___ Records to use ___

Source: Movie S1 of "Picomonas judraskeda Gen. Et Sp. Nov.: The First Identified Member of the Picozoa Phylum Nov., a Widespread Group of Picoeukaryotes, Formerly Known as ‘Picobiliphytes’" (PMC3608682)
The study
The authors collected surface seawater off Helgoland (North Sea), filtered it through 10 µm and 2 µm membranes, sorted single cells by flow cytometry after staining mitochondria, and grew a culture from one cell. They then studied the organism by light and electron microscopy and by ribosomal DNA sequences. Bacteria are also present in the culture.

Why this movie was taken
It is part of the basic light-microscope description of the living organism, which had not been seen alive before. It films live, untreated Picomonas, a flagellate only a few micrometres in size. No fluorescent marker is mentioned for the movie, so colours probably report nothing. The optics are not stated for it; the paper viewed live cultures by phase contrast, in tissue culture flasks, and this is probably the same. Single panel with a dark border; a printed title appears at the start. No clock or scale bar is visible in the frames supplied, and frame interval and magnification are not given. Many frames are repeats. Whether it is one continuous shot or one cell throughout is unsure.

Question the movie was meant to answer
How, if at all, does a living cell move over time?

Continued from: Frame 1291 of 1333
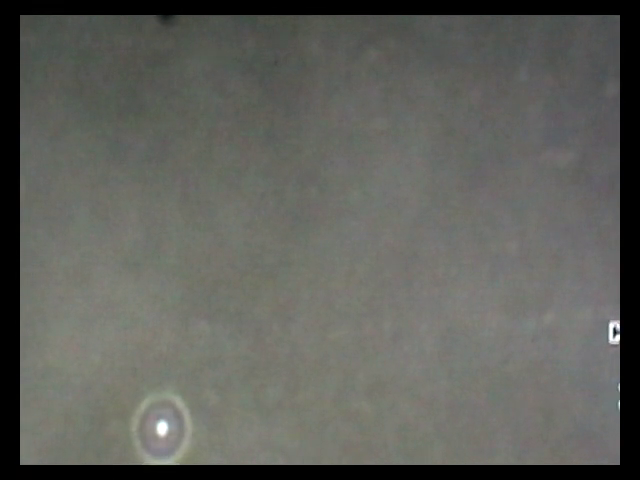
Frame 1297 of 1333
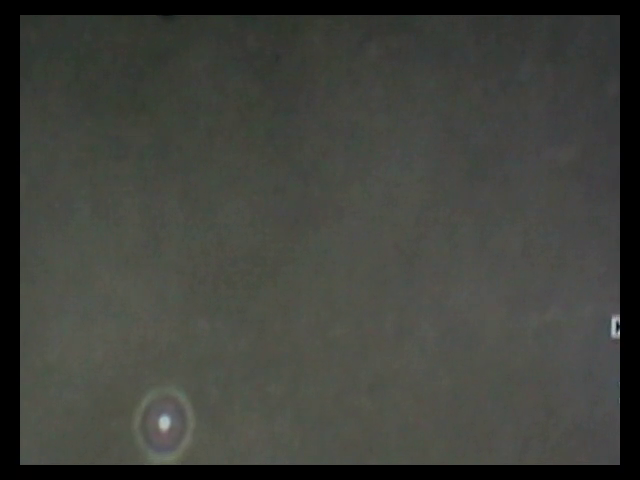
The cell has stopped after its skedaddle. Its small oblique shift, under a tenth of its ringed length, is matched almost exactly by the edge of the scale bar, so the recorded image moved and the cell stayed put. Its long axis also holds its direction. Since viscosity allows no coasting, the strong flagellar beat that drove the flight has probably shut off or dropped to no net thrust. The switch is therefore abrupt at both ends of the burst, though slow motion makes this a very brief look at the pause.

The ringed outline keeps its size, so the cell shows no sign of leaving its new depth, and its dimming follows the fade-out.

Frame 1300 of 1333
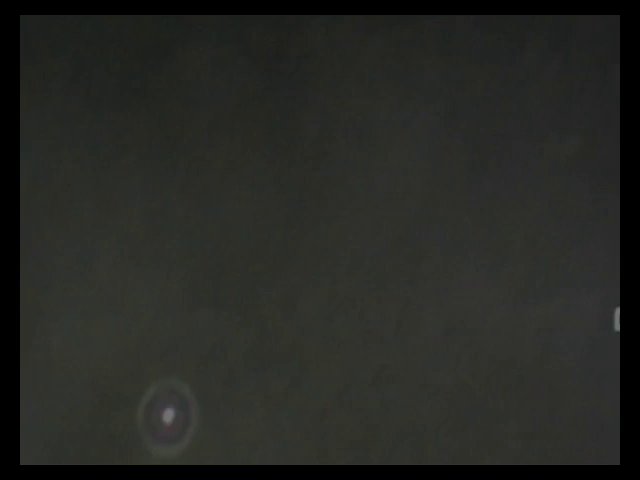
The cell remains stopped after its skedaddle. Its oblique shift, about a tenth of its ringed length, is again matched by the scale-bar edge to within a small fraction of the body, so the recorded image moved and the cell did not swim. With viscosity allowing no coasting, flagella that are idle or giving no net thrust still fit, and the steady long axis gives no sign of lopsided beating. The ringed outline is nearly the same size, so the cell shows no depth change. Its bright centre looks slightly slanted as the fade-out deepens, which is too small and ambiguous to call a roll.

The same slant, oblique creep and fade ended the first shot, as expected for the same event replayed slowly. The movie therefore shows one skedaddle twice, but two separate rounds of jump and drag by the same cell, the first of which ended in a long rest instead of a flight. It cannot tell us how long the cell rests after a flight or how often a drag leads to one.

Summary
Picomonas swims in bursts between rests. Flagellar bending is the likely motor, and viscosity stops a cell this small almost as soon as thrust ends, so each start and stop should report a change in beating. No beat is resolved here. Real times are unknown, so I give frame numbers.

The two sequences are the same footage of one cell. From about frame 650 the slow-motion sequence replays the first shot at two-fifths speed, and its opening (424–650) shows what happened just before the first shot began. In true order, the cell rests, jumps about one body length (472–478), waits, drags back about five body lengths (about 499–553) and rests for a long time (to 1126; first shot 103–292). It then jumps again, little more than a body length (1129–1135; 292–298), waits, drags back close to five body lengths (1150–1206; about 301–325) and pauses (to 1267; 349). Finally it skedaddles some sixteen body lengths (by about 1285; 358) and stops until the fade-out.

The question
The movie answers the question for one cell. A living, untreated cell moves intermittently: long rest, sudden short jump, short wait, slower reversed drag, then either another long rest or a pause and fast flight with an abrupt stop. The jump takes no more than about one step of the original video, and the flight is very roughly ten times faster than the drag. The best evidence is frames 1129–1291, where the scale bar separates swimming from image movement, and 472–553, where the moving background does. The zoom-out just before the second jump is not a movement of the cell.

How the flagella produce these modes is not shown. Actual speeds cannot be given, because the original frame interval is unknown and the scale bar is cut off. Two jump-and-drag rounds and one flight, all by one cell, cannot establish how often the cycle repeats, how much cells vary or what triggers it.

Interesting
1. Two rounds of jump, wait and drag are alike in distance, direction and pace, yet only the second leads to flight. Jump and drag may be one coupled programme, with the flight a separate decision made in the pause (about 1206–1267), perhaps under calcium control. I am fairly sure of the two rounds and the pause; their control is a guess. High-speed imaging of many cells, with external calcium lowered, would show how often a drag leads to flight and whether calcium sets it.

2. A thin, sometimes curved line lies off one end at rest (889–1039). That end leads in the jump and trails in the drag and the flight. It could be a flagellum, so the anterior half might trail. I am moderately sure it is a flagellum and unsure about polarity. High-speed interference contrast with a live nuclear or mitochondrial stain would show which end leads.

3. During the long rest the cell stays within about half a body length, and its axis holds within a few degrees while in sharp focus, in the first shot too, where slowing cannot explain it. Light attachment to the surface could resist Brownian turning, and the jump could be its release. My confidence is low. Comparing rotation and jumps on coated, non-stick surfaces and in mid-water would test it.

___

Return a word-for-word copy of the lines above from the one holding "The authors collected" through the one holding "Why this movie was taken", with both of them included and nothing besides.

### Response to the task:
The authors collected surface seawater off Helgoland (North Sea), filtered it through 10 µm and 2 µm membranes, sorted single cells by flow cytometry after staining mitochondria, and grew a culture from one cell. They then studied the organism by light and electron microscopy and by ribosomal DNA sequences. Bacteria are also present in the culture.

Why this movie was taken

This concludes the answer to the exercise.